Líffræðifélag Íslands - biologia.is
Líffræðiráðstefnan 2023
Höfundar / Authors: Stamatia-Maria Rapti (1), Zarko Urosevic (1), Erna Magnúsdóttir (1)
Starfsvettvangur / Affiliations: 1. Department of Anatomy and Biomedical Science, School of Health Sciences, University of Iceland.
Kynnir / Presenter: Erna Magnusdottir
Waldenström Macroglobulinemia (WM) is an incurable B-cell lymphoma with notable heterogeneity as cell phenotype ranges from B-cell to plasma cells. Further, BLIMP1 is a well-established transcription factor crucial for the plasma cell differentiation program.
To investigate BLIMP1's role in WM, we use the RPCI-WM1 cell line, which has been engineered to knockdown (KD) the endogenous BLIMP1 with a doxycycline-induced microRNA. The KD cell line was further engineered to rescue and overexpress BLIMP1 with a lentivirally delivered exogenous expression of a Destabilization Domain EGFP-BLIMP1. The exogenous protein is continuously degraded unless in the presence of Shield-1 molecule, which protects the protein from degradation.
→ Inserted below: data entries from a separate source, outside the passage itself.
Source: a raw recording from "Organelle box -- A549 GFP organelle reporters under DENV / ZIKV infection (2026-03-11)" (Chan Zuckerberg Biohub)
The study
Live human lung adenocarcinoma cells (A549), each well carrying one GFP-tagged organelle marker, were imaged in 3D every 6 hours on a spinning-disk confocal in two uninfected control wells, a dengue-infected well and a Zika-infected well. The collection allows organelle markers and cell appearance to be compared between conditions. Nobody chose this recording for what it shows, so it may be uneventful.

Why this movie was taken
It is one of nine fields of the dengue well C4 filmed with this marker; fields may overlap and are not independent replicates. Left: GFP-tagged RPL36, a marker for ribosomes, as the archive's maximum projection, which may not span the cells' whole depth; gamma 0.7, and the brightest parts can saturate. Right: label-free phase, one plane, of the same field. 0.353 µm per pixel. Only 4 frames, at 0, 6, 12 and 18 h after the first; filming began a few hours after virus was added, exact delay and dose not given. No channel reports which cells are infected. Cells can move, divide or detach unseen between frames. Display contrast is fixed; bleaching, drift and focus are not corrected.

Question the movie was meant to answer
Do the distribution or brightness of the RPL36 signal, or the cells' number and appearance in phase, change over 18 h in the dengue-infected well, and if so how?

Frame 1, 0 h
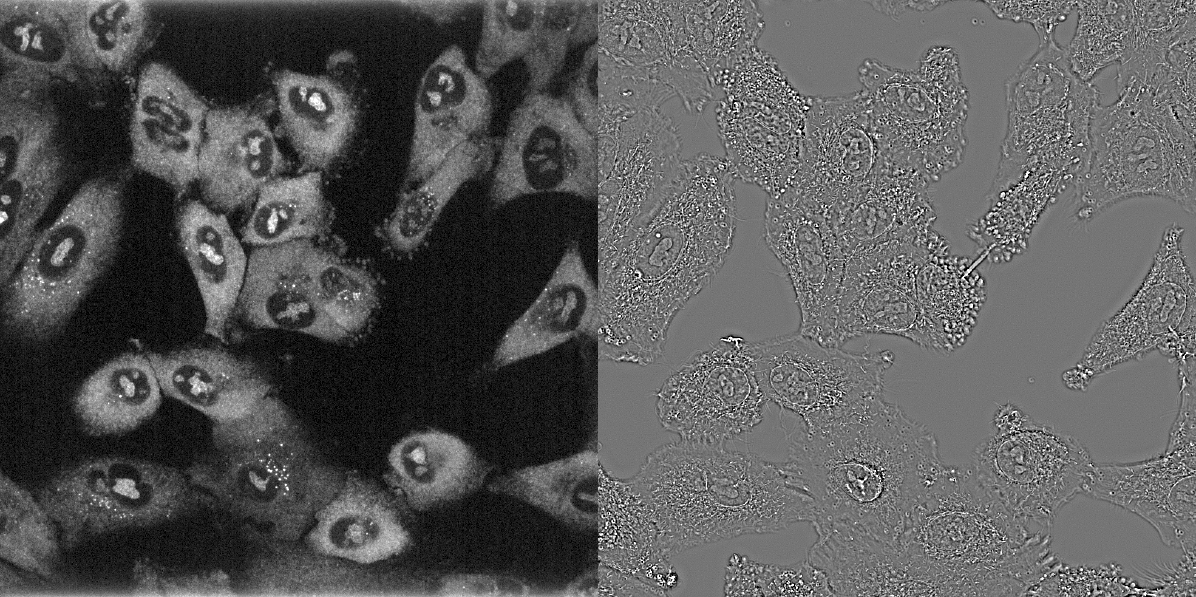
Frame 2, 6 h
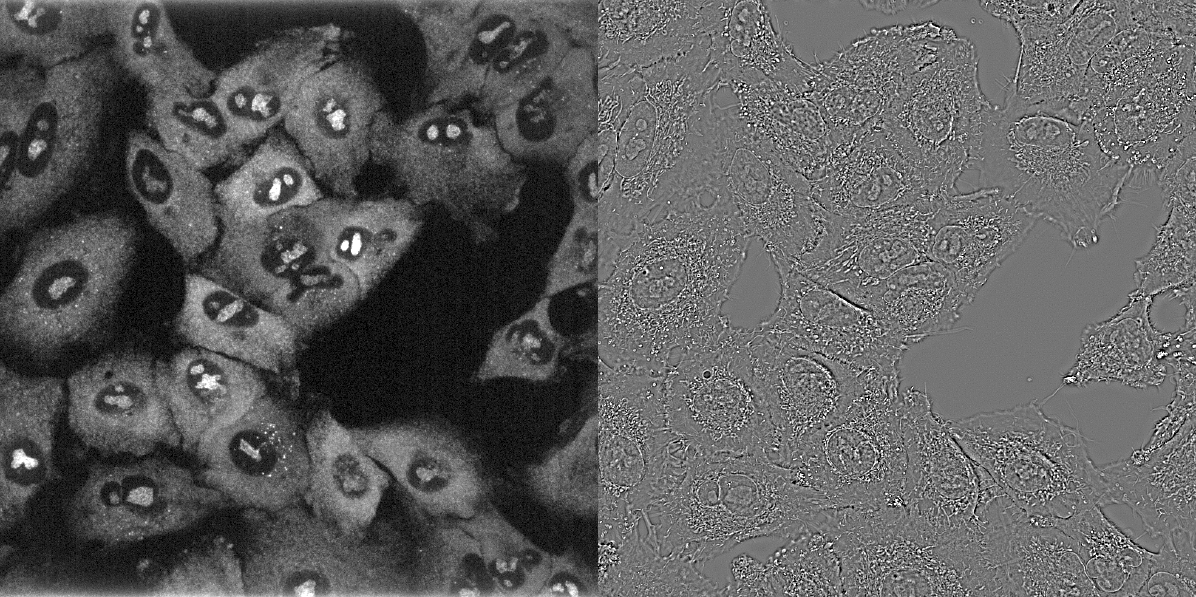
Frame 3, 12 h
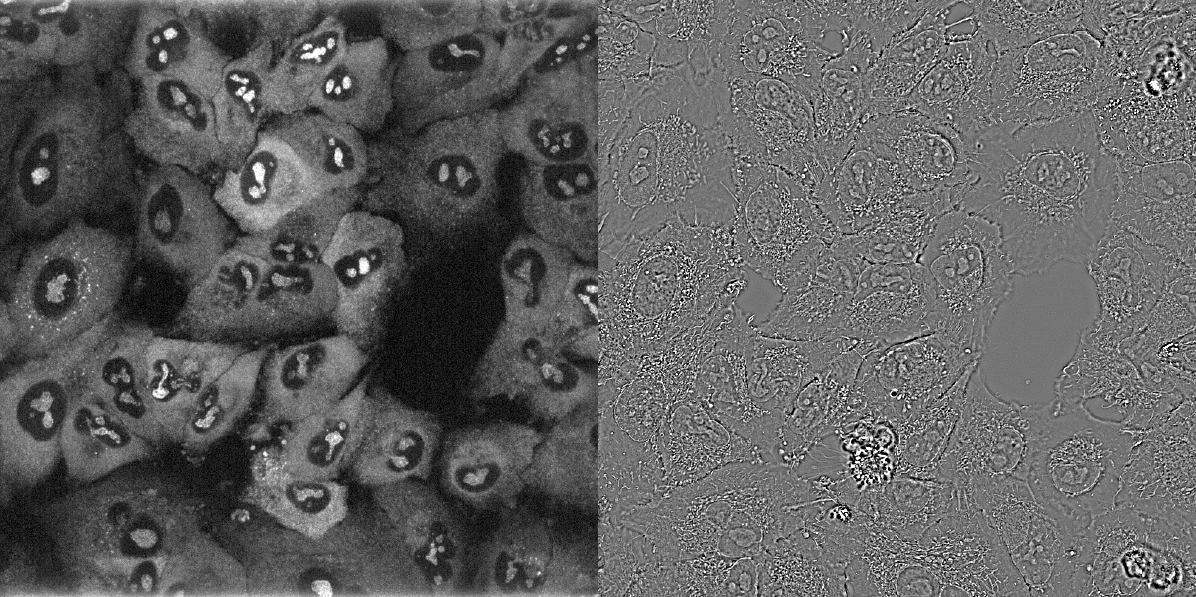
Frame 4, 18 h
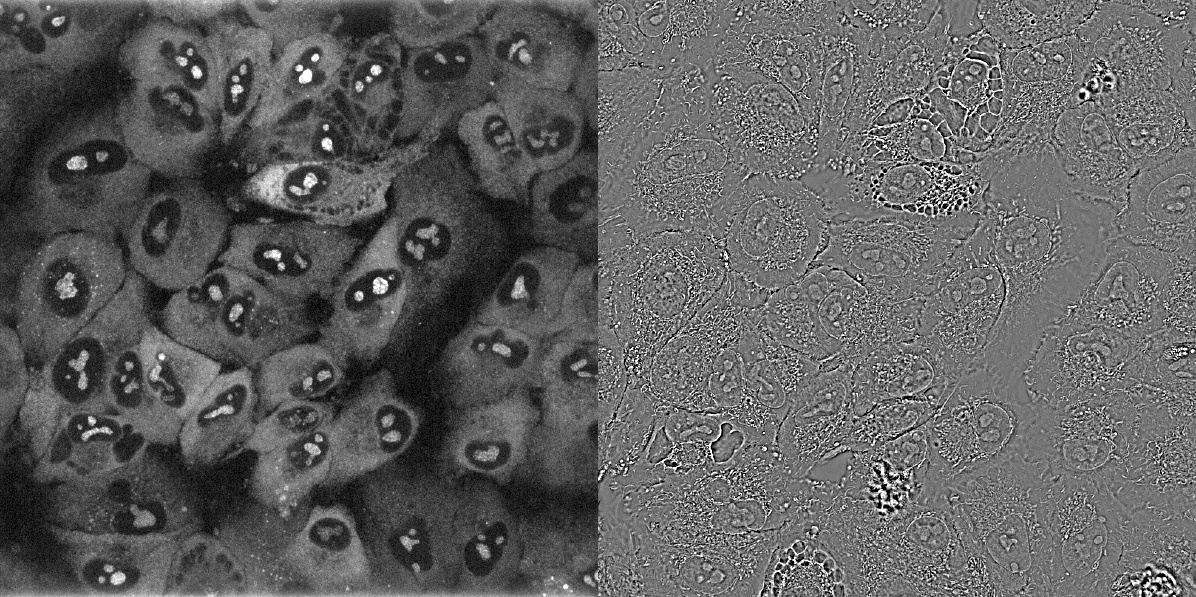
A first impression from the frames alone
Large RPL36-excluding vacuoles appear within 6 h in a few cells while neighbours stay normal. Seen: at 18 h five cells hold phase-outlined vacuoles, some larger than 10 µm and pressed into polygons, so that RPL36-bearing cytoplasm is reduced to septa. Cytoplasm in the same places looked granular and unvacuolated at 12 h. Visible nuclei in these cells keep bright nucleoli, so nucleolar RPL36 is not visibly lost when the cytoplasm changes. Known: flavivirus-induced ER swelling and macropinosome-derived vacuolation (methuosis) can both produce large vacuoles. Inference: a threshold-like response in a subset of cells, perhaps from uneven infection. Dengue is not established as the cause.

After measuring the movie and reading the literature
Giant ribosome-free vacuoles in five dengue-well cells
In one dengue-well field, five of about 41 lung cells hold clear, ribosome-poor compartments up to about 14 µm long that were not seen 6 h earlier; two other fields of that well lack such large ones, and the counts are too small to show that the virus is the cause.

What cannot be shown comes first. No channel marks infected cells, so the link to dengue is untested, and the one comparison available does not establish it: large vacuoles occur in 5 of about 138 dengue-well cells and 0 of about 54 uninfected cells (p=0.32). All five are in one of three dengue fields, the one selected for this finding, and three of them adjoin.

The observation itself is real. At 18 h, 5 of about 41 cells in this field (nuclei counted by eye) contain clear compartments with bright phase rims that are also dark in the RPL36 image. Eight hand-outlined vacuoles measured 4.9 to 13.9 µm in longest diameter, four above 10 µm, with ribosomal signal 0.29-0.56 of the surround. In the upper pair they are packed into polygons; the lower-left cell has two large smooth ones; the other two cells have rings of smaller ones. Nucleoli look bright in the four cells whose nuclei are in view. At 6 and 12 h the same places are granular and evenly labelled. A maximum projection could hide small vacuoles at 12 h, and matching of cells is plausible rather than proven; it could not produce a dark hole with a phase rim. The GFP channel alone is not specific: uninfected cells also contain rounded RPL36-dark bodies, up to about 9 µm, but without bright rims, probably nuclear lobes or micronuclei.

Elsewhere, the Zika field has about 4 of 54 cells with large smooth compartments at 18 h (p=0.12 against controls). The two other dengue fields have one mildly vacuolated cell each, not vacuolated at 12 h. The controls are sparser, so crowding is a live alternative, although one dense dengue field is nearly free of vacuoles. My automated detectors failed or were nonspecific.

The best single account, at about even odds, is flavivirus-associated vacuolation, perhaps swollen endoplasmic reticulum, as established for Zika in other human cells and suggested for one dengue isolate in glioblastoma cells. Late culture stress is the main rival cause; macropinocytic vacuoles, which A549 cells form under a drug, are the main rival origin. Ribosome exclusion cannot distinguish these, because any fluid compartment is dark. The 'threshold-like' response is not shown: frames 6 h apart cannot separate an abrupt change from steady growth.

The record contains no findings and no paper was found. If the virus is the cause, what is new is dengue, A549 and the live ribosome marker; the phenomenon is known. Viral antigen, ER and LAMP1 staining of the same cells, dextran in the medium, and blinded counts in every field at matched density would decide it.

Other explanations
CAUSE. 1) Culture stress, crowding, phototoxicity or spontaneous vacuolation, unrelated to virus, about 35 %. For: late; counts do not separate wells; controls sparser (coverage 0.68 and 0.80 against 0.82-0.985). Against: dense DENV_8 (0.966) has only one mild cell. 2) Bystander effect of dying neighbours or cytokines, about 12 %. For: three cells adjoin, debris at 12-18 h, TNF-linked vacuolation in dengue-exposed blood. Against: two cells lie elsewhere and most neighbours are normal. 3) Gaps, nuclear lobes, projection or focus artefact, under 3 % for the five cells: they have bright phase rims and lie in GFP-positive cells; the control bodies without rims show that the GFP channel alone would mislead. ORIGIN. 4) Macropinosome or endolysosomal vacuoles (methuosis-like) instead of ER, about 40 %: A549 do this under a drug; clear lumens and lobed outlines fit; RPL36 exclusion cannot tell them from ER. ONSET. 5) Small vacuoles already present at 12 h but hidden in the projection or outside the phase plane: not excluded.

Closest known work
Nearest opened: PMC6971992 (passages), review: Zika makes extensive ER-derived vacuoles by time-lapse and EM, then paraptosis-like death, citing Monel et al. 2017. Same: large vacuoles, flavivirus. Differs: Zika, other cells, no ribosome marker. PMC5470047 (Monel 2017): could not be opened; known only through citing papers. PMC9555206 (passages): 88 % of Zika-infected neural progenitors vacuole-positive. PMC7508361 (passages): Zika in myoblasts, vacuolation; says generality of paraptosis is unclear. PMC10476378 (passages): DENV3 in glioblastoma, vacuolised cells and hypertrophic ER by EM, isolate-dependent; other cells. PMC8121593 (passages): dengue vacuolates blood monocytes at 24 h (82.5 against 24 %), tied to TNF. PMC9267113 (passages): drug-induced methuosis in A549, no virus. Left as new, if the virus is the cause: dengue, A549, live ribosome marker and cell-by-cell timing.

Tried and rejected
Enclosed-hole detector: failed its positive control. Ridge detector: nonspecific. Threshold holes: merge with nuclei and gaps. Point sampling: some points mislabelled, unused. Contour flooding: leaked. Automatic nuclear count: misses many nuclei, replaced by counting by eye. Corrected on re-check: the earlier statement that uninfected fields show no GFP holes was wrong; they show rimless ones. Virus-cause probability lowered from 65 to 50 % after the counts. DENV_5, ZIKV_6 and two control fields could not be opened (limit of 5).

Our experiments show that induced KD of BLIMP1 leads to increased double-strand breaks, and on day 6 there all dead. To elucidate the impact of different BLIMP1 levels on cell cycle and cell death, we use EdU, a thymidine analog incorporated into newly synthesized DNA during replication. Our experiments show that 48hr induction of the BLIMP1 KD cell line, 62%±3.6 of the cells are in G1 and 20%±1.5 are apoptotic versus 54%±2.5 and 5.9%±0.1 respectively in control cells. In contrast, when we overexpress BLIMP1, 42.5%±5 of cells are in the S-phase versus 29%±2.6 in the control.
We aim to examine BLIMP1 levels across the cell cycle and validate our hypothesis that increased BLIMP1 expression enhances proliferation and cell survival in other WM cell lines.